TERASKALTARA.ID, TARAKAN – Kejaksaan Negeri (Kejari) Tarakan mengungkap dua modus penyimpangan dalam penyaluran Kredit Usaha Rakyat (KUR) di salah satu bank pelat merah di Kota Tarakan, Rabu (5/11/2025).
Tiga orang telah ditetapkan sebagai tersangka dan ditahan setelah penyidik menemukan bukti kuat keterlibatan mereka dalam praktik kredit fiktif yang merugikan negara hingga Rp2,195 miliar.
Kepala Kejari Tarakan, Deddy Yuliansyah Rasyid, S.H., M.H., menjelaskan bahwa para tersangka menggunakan dua pola utama untuk menjalankan aksinya, yakni modus “topengan” dan “tempilan”.

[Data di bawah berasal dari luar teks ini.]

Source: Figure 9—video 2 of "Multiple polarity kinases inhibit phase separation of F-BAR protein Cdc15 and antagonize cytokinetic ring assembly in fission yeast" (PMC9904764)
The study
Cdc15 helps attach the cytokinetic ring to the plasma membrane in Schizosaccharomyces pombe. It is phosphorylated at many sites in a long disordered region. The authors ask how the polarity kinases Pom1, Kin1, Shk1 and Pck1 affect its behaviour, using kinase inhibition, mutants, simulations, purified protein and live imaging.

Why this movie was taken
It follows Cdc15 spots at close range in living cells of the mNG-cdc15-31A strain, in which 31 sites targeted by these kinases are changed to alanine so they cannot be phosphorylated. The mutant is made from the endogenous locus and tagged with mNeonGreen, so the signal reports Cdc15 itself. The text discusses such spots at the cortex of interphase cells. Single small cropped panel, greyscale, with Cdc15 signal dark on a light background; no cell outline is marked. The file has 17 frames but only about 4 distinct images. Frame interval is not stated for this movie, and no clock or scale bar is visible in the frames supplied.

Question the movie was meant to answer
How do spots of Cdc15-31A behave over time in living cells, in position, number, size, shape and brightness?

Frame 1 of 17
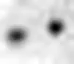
Cdc15 in this cell has gathered into two separate clusters, with only a faint, uneven signal between them. That faint signal is probably a mix of dilute or out-of-focus Cdc15 and background. From other work, Cdc15 is a dimer whose curved F-BAR domain binds membrane and assembles into oligomers, while its SH3 domain recruits other ring proteins. The long disordered region between them acts as the switch: heavily phosphorylated in interphase by polarity kinases including Pom1, Kin1, Pck1 and Shk1, it weakens membrane binding and self-association, and dephosphorylation at mitosis lets Cdc15 scaffold the cytokinetic ring on the plasma membrane (PMC10517346). In the 31A mutant the polarity kinases cannot add phosphate at their target sites, so that brake should be partly released.

One cluster is denser, compact and nearly round. Its neighbour is dimmer at its peak but broader, about a third longer in the direction of the first, so the two give similar total signal (the dim one about nine tenths of the dense one) and probably hold comparable amounts of Cdc15. The dimmer one may be more loosely packed, a little out of focus, or smeared by moving during the exposure. Blur at this scale would round off any small assembly, so shape alone cannot separate a liquid-like condensate from a membrane-bound oligomer or an endocytic patch. Behaviour over time is the better test: fixed scaffolds should stay put, endocytic patches should appear and vanish, and fluid assemblies could move, exchange material or merge and relax.

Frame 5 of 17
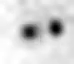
The dimmer Cdc15-31A cluster has moved toward its neighbour, cutting the distance between their centres by about a third and the clear space between their edges by more than half, while the denser cluster has stayed almost in place. Movement of one alone rules out simple drift of the whole cell. If this is the same cluster, it is not rigidly fixed at one site. It may have slid along the inner face of the plasma membrane, since F-BAR domains bind lipids and can diffuse laterally with them, but no membrane is marked here. With so few time points, loss of one cluster and assembly of another nearby cannot be excluded.

The moving cluster is also brighter at its centre and slightly narrower along its path, and its total signal is up by roughly a sixth, so it either gained Cdc15 or came into better focus; tighter packing alone would not raise the total. The stationary cluster looks slightly elongated, but across the axis between them, so it is not reaching toward its neighbour. Paler signal still separates the two. The slight haze there is about what overlapping blur would give, so this is approach, not fusion.

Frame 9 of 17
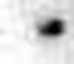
The two Cdc15-31A clusters have met and now form one continuous body, with no pale gap left between them. The mobile cluster's previous site is empty. The joined body keeps its dense core where the stationary cluster was, now more than twice as large, and extends a dimmer lobe toward the side the other came from, as expected if the mobile cluster kept travelling and is now joining its neighbour. Its total signal and its area are close to the sum of the two separate clusters. So the mobile cluster has not simply disassembled beside an unchanged neighbour: its Cdc15 appears to be in the joined body. One cluster could still have dissolved while the other took up an equal amount, but that is a less simple reading.

The uneven, elongated shape suggests an early stage of fusion, before the contents have mixed and rounded up. Without phosphate on its disordered region, Cdc15 probably makes many weak contacts with other Cdc15 molecules, so touching clusters could stick and exchange material. Contact alone does not show fluidity: two solid patches lying closer than the microscope can resolve would look similar. Relaxation into a single round spot that keeps the combined signal would favour a liquid-like condensate; a persistent two-lobed shape would argue against it.

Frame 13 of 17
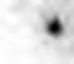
The joined Cdc15-31A body has drawn in to a single compact, nearly round spot where the stationary cluster sat. The dimmer lobe is gone and no second cluster has reappeared, so within this interval the two did not visibly separate or keep a two-lobed shape. This is the shape expected after fusion and relaxation, if unphosphorylated Cdc15 molecules hold together through weak, exchangeable contacts and surface tension rounds up the assembly. The spot still tapers slightly on one side, so it may not have fully relaxed, though a taper this small could be noise.

The amount does not fit a simple merger. The spot covers about a third less area than the joined body and gives only about 60% of its signal; it is only about a fifth to a quarter brighter in total than the stationary cluster was before contact. The unsaturated rim has not strengthened to match a doubled content, so hidden brightness in the clipped core is unlikely to make up the difference. Most of the signal added at contact is therefore missing. Cdc15 may have returned to the dilute pool, or part of the body may have left the focal plane. Uniform bleaching is unlikely, because the faint signal around the spot rose slightly. Fusion followed by partial loss fits, but so does brief contact after which the mobile cluster dissolved or moved out of view.

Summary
Cdc15 dimers bind the plasma membrane through F-BAR domains and, from other work, phase separate and oligomerize when dephosphorylated at mitosis (PMC10517346). In Cdc15-31A the polarity kinases cannot phosphorylate their target sites, so self-association and membrane binding should be favoured. The frame interval is unknown, so only order can be given. At frame 1 Cdc15-31A formed two separate clusters, one dense and one dimmer but broader, with similar total signal. By frame 5 the dimmer one's centre lay about a third of the way closer and it was brighter, while its neighbour stayed in place. By frame 9 they formed one continuous, elongated body whose signal matched the sum of the two. By frame 13 a single compact, nearly round spot remained at the stationary site, with only about 60% of the joined body's signal. The likeliest sequence is approach, contact, apparent fusion and rounding up, with loss of material from the spot or from view in the last step.

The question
The movie answers partly. Two Cdc15-31A spots became one: separate at frames 1 and 5, joined at frame 9, single at frame 13. One spot moved and the other stayed nearly fixed. The mobile spot became brighter as it approached; the joined body was larger and irregular, then smaller and rounder. The matching signal at contact and the later rounding support liquid-like fusion. They do not prove it, because there are only four distinct images, resolution is limited, and the final spot holds only about a fifth to a quarter more signal than the stationary one had before contact, where a complete merger should roughly double it. In the companion movie of the same strain (Figure 9—video 1) one elongated body becomes two-lobed and then two rounded spots that move apart, so these assemblies can apparently part as well as join. With one event of each kind and no wild-type or phosphomimetic comparison, neither typical behaviour nor the effect of the mutations can be judged.

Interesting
1. Only one cluster travelled (frames 1–9), although the two gave similar total signal, so a difference in amount of Cdc15 does not obviously explain it. The stationary cluster may be anchored to a binding partner or membrane site. Confidence is high for the asymmetry in this event and low for its cause. Track many pairs, with a membrane or partner marker, and relate mobility to summed intensity.

2. The signal added up at contact but about 40% was missing after rounding (frames 5, 9, 13). Cdc15 may have returned to the dilute pool, spread in depth, or the mobile cluster may have left again. Confidence is moderate for the loss, since display scaling is unknown and a few core pixels are clipped, and low for its cause. Measure summed intensity in unsaturated, fast z-stacks, and bleach one cluster before contact to follow mixing.

3. The background around the mobile cluster's first site paled mostly as that cluster left (frames 1–9), while the faint signal around the remaining spot rose slightly when the joined body shrank (frames 9–13). The paling may be only loss of the cluster's own blur; the rise could be Cdc15 released from the joined body, or a focus change. Confidence is low. Quantify raw intensity with a membrane marker and a fixed scale.

“Modus topengan dan tempilan ini berbeda, tapi keduanya sama-sama merugikan negara. Fokus kami adalah mengembalikan kerugian negara dan memastikan program KUR tetap berjalan sesuai tujuannya,” kata Deddy saat memberikan keterangan pers.
Dalam modus topengan, seluruh data calon debitur dibuat fiktif. Nama, identitas, hingga alamat tidak pernah ada, namun dana kredit tetap dicairkan dan langsung dinikmati oleh para pelaku.
Sedangkan pada modus tempilan, tersangka menggunakan data kependudukan warga sungguhan agar tampak memenuhi syarat administratif.
Dalam pola ini, warga yang datanya dipinjam biasanya mengetahui, namun hanya menerima sebagian kecil dana dari pencairan, sementara sebagian besar dikuasai pelaku.
Untuk memuluskan aksinya, tersangka juga memodifikasi elemen data penting seperti usia, status perkawinan, dan alamat. Perubahan tersebut dilakukan untuk membuat pengajuan kredit terlihat sah secara sistem administrasi bank.
Deddy menyebut, penyidik menemukan indikasi bahwa para tersangka saling bekerja sama untuk menutupi transaksi dan mengelabui sistem internal bank.
“Kami akan mengembangkan penyidikan jika ditemukan pihak lain yang terlibat atau mengetahui tetapi tidak mengambil tindakan,” ujarnya.
Selain pemeriksaan administratif, tim kejaksaan juga melakukan penelusuran aset (asset tracing) guna memastikan seluruh aliran dana kredit fiktif dapat ditelusuri. Langkah ini mencakup pemeriksaan terhadap rekening, aset, maupun properti milik tersangka.
Dari hasil audit Badan Pengawasan Keuangan dan Pembangunan (BPKP) Perwakilan Kalimantan Utara, total kerugian negara dalam kasus ini mencapai Rp2,195 miliar.
Namun hingga kini, penyidik telah berhasil mengamankan Rp341 juta sebagai bagian dari pemulihan kerugian negara.
Kejaksaan juga menyoroti peran sebagian warga yang terlibat dalam modus “tempilan”. Meski mereka menerima dana dalam jumlah kecil, tetap dihimbau untuk mengembalikan uang yang diperoleh dari pencairan fiktif tersebut.
“Kami memahami sebagian warga mungkin tidak sepenuhnya sadar menjadi bagian dari praktik ini. Tapi prinsip kami jelas, setiap dana negara yang keluar di luar ketentuan harus dikembalikan,” tegas Deddy.
Hingga kini, 88 saksi dan satu ahli telah diperiksa dalam kasus ini. Setelah seluruh berkas perkara dinyatakan lengkap, Kejari Tarakan akan segera melimpahkan kasus ke Pengadilan Tindak Pidana Korupsi (Tipikor) Samarinda untuk disidangkan.
Deddy memastikan penyidikan tidak berhenti pada tiga tersangka yang sudah ditahan.
“Kami terus membuka peluang pengembangan perkara, termasuk menelusuri kemungkinan keterlibatan pihak internal bank maupun instansi lain yang mengetahui praktik ini,” pungkasnya.(Tk12).